I see two interesting points in this argument: (1) is there a purely algebraic proof of the last part? I haven’t thought very hard about this yet, but it would be nice to have one; (2) the appearance of the fourth moment of $latex \rho$ is nicely reminiscent of the Larsen alternative (see Section 6.3 of my notes on representation theory, for instance…)
no doubt I am missing something, but why can’t rho of g sometimes have trace zero? (This calculation reminds me of one I had to do a while ago with L^1 norms of characters)
You’re right that I was a bit too fast — the argument goes through if the group is a connected Lie group (the function |Tr(rho(g))|^2 is continuous and the equality implies that its value is either 0 or d^2 at any point, and so it must be constant, and equal to d^2 since it is a non-zero representation), but it might not work otherwise. (I’ll look for counterexamples in finite groups…)

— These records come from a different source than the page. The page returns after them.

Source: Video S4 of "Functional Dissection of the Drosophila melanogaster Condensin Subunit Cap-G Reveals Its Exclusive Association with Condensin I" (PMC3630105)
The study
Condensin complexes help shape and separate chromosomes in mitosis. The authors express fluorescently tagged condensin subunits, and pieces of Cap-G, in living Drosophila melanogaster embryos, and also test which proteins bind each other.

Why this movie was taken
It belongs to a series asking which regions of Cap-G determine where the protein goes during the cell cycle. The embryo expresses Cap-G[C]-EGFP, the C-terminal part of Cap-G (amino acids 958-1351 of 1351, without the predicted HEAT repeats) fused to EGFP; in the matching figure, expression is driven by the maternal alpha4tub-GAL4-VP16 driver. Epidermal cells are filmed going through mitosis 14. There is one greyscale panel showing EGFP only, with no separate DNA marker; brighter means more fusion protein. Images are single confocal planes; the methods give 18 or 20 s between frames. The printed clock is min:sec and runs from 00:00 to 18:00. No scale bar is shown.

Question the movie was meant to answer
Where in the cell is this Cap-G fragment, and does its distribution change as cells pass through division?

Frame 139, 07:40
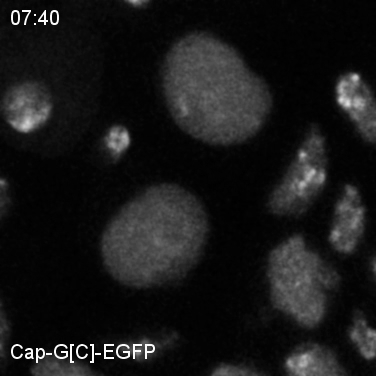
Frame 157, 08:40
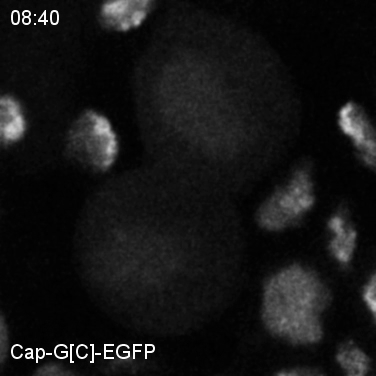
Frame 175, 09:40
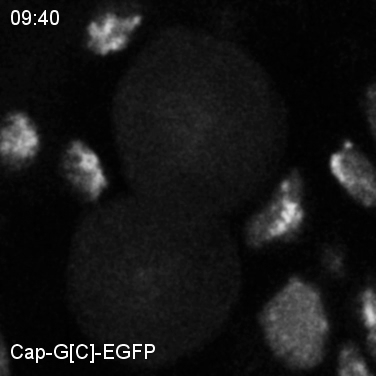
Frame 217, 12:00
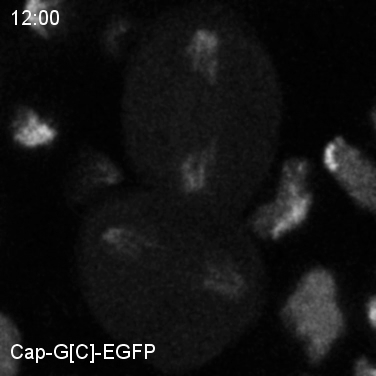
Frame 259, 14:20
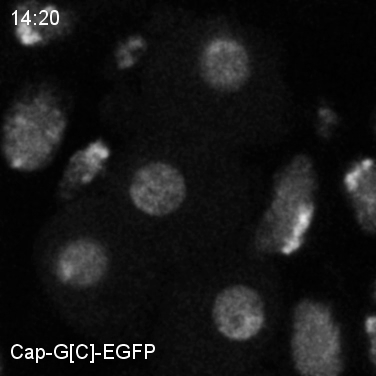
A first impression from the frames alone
The C-terminal fragment switches onto chromosomes at anaphase, when intact condensin I should be near the end of its bound period. Seen: from 10:00 to 11:00 each cell shows at most a faint central bar. By 11:40 each holds two separated faint sets, which brighten sharply by 12:00-12:20 and trail arm-like tails while the surrounding cytoplasm is still labelled. Established: intact condensin I loads early in mitosis and leaves around exit, and Cdk1 activity falls at anaphase. Inference: a Cdk1-inhibited or phosphatase-activated chromatin-binding site may lie in amino acids 958-1351, separate from the HEAT-dependent early loading. The rise follows the metaphase-anaphase transition within tens of seconds and comes before the smooth nuclear outline, so import alone is a poor explanation. Early re-formation of membrane on chromatin could still contribute.

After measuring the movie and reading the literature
Cap-G tail binds chromosomes during anaphase, as published
After spreading through the cell in early mitosis, the tail piece of the fly chromosome protein Cap-G builds up on chromosomes as they move apart, around the time condensin falls off, which the source paper itself reports and discusses.

What this movie cannot decide comes first. There is no DNA marker, no import reporter and no change to Cdk1 or phosphatases, so the cause of the behaviour is untested.

When a fly epidermal cell enters mitosis 14, the C-terminal third of Cap-G leaves the opening nucleus and spreads through the cell. The first reader noticed that it returns to chromosomes in anaphase. The pixels agree, in 2 of 2 fully followed cells and 4 of 4 chromosome sets; two earlier cells agree by eye.

The movie contains 55 distinct images 20 s apart. A weak metaphase bar, about twice the cytoplasmic level, persists to 11:00. By 11:40 the sets are 83-97 px apart but hardly brighter, at 2.2 times cytoplasm on average. They climb to 4.0 at 12:00, 5.3 at 12:20 and 6.4 at 13:00. Three of four sets double within 40 s; the fourth rises 1.8-fold. The switch is therefore steepest 20-40 s after visible separation, not at separation. Tails are visible meanwhile, and smooth outlines come about a minute later.

Intact condensin does the opposite: full-length Cap-G and the HEAT-containing fragment are bright through early anaphase, then leave. In the one S5 cell, the HEAT fragment holds at 4.0-4.2 times cytoplasm just after separation and falls to 1.7 by 60 s. Aligned between two embryos, the C-terminal piece seems to load before the HEAT piece is gone; that is an inference.

Most cytoplasmic loss comes later, as nuclei round up, which suggests chromatin association first and import second. Against this, cytoplasm already falls about 6% in the steep phase, the rise has no clear break, the fragment carries predicted import signals, and the exclusion test in S5 was inconclusive. Early Ran- or membrane-driven accumulation stays possible. Loss of Cdk1 phosphorylation is a fair proposal, with Repo-Man as a tested example of that logic elsewhere.

The decisive point is that the authors already report it. The Results say the fragment binds very weakly in early to mid mitosis and accumulates on segregating chromatids from late anaphase. The Discussion adds that the other subunits dissociate then, and argues that Cap-G can bind chromatin by itself. Fig. 2B appears to show the same embryo. The paper disagrees with itself on 'late metaphase' (Fig. 2A) against 'late anaphase' (text).

So the observation is real but published, and the added mechanism is untested and of a known kind. I score it low.

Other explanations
1. Early NLS-dependent accumulation (importin release by Ran-GTP at chromatin, or membrane and pores on chromatin): about 25% as main cause of the first phase. For: three predicted NLSs, continuous rise to 14:20, slight early fall in cytoplasm. Against: tails, steep rise 20-40 s after separation, most cytoplasmic loss later. Import proxy in S5: the one daughter tracked throughout goes below its surroundings at +120 s (0.92) and clearly at +200 s (0.72), but the second daughter was still 1.04 at +120 s, residual NM on DNA hides earlier barriers, and the tracked nucleus drifts back to 0.84-0.93 at the end. Inconclusive.
2. The target is uncovered as condensin I leaves or as mitotic histone marks go: about 20%. For: roughly reciprocal timing. Against simple vacancy: the fragment appears to rise before NM has left, but only across different embryos.
3. DNA crowding at the poles or a focus change without changed binding: about 7%. Against: all four sets rise together and summed excess more than doubles in each cell between 11:40 and 12:00. Not excluded for A2, which rises least.
4. Display scaling, bleaching or duplicate frames: under 2%.
Causes 1 and 2 can act together, so figures need not sum to 100%.

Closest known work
Nearest: PMC3630105 (opened): same movie, same observation, same contrast with the other condensin I subunits, same conclusion that Cap-G can bind chromatin alone. Left as new: only the 20 s-resolution curve and the untested Cdk1/phosphatase proposal.
PMC3480639 (opened at keyword passages, Repo-Man): dispersed in early mitosis, relocalised abruptly to chromatin at anaphase onset, dependent on loss of CDK phosphorylation. Same kind of behaviour and the proposed mechanism, in a different protein and in vertebrate cells.
PMC11790958 (opened at keyword passages): the human NCAPG C-terminal tail binds KIF4A, with CDK1 and Aurora sites discussed in its partners; no anaphase chromatin binding in the passages read.
PMC7260282 and PMC7170655 (opened at keyword passages): tagged full-length Cap-G in male meiosis (largely lost by late anaphase I/telophase I) and in neurons (nuclear); no C-terminal fragment in the passages read.
PMC10353892 (opened by keyword): Drosophila PP2A-B55 targets; no text match for Cap-G or condensin in the text, tables not checked.

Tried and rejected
Whole-box intensity mixed in neighbouring nuclei and was replaced by tracked sets. Automatic values for the two early cells were rejected as contaminated. Dating envelope closure by NM exclusion works on interphase nuclei (mostly 0.3-0.7, with some near 1), but residual binding masks the first 100 s or more, and one daughter was lost to tracking. My earlier statement that every set doubles within 40 s was wrong: 3 of 4 do. Per-DNA normalisation was impossible without a histone channel. Eight searches found no follow-up on the fragment.

Indeed, if one takes a dihedral group of order 8, the unique 2-dimensional representation has |tr(rho)|^2 taking values 0 and 4, and it is the direct sum of the four one-dimensional characters! Thanks for catching this…
I think this is an algebraic version of what you wrote down in the last step, although I can’t see why it is completely parallel:
Let $\chi(g) = Tr (\rho(g))$. Now $\pi(g)$ acts on End(V). Consider a weighted average of these maps: $$\int_G |\chi(g)|^2 \pi(g) dg$$
This is an endomorphism of End(V) that projects onto the subspace fixed by all $|\chi(g)|^2 g$. Thus its trace is the dimension of the fixed subspace, which has dimension at most $d^2$.
On the other hand, the trace of this operator is also $\int_G |\chi(g)|^4 dg$, which is $d^2$ as you have argued.
So every endomorphism of End(V) is fixed by $|\chi(g)|^2 g$. This implies that for any $v \in V$,
$|\chi (g)|^2 g \cdot T(v) = T(gv)$
Take $g$ to be the identity, we see that $|\chi(1)|^2 = 1$, meaning that $\rho$ is dimension 1 to start with.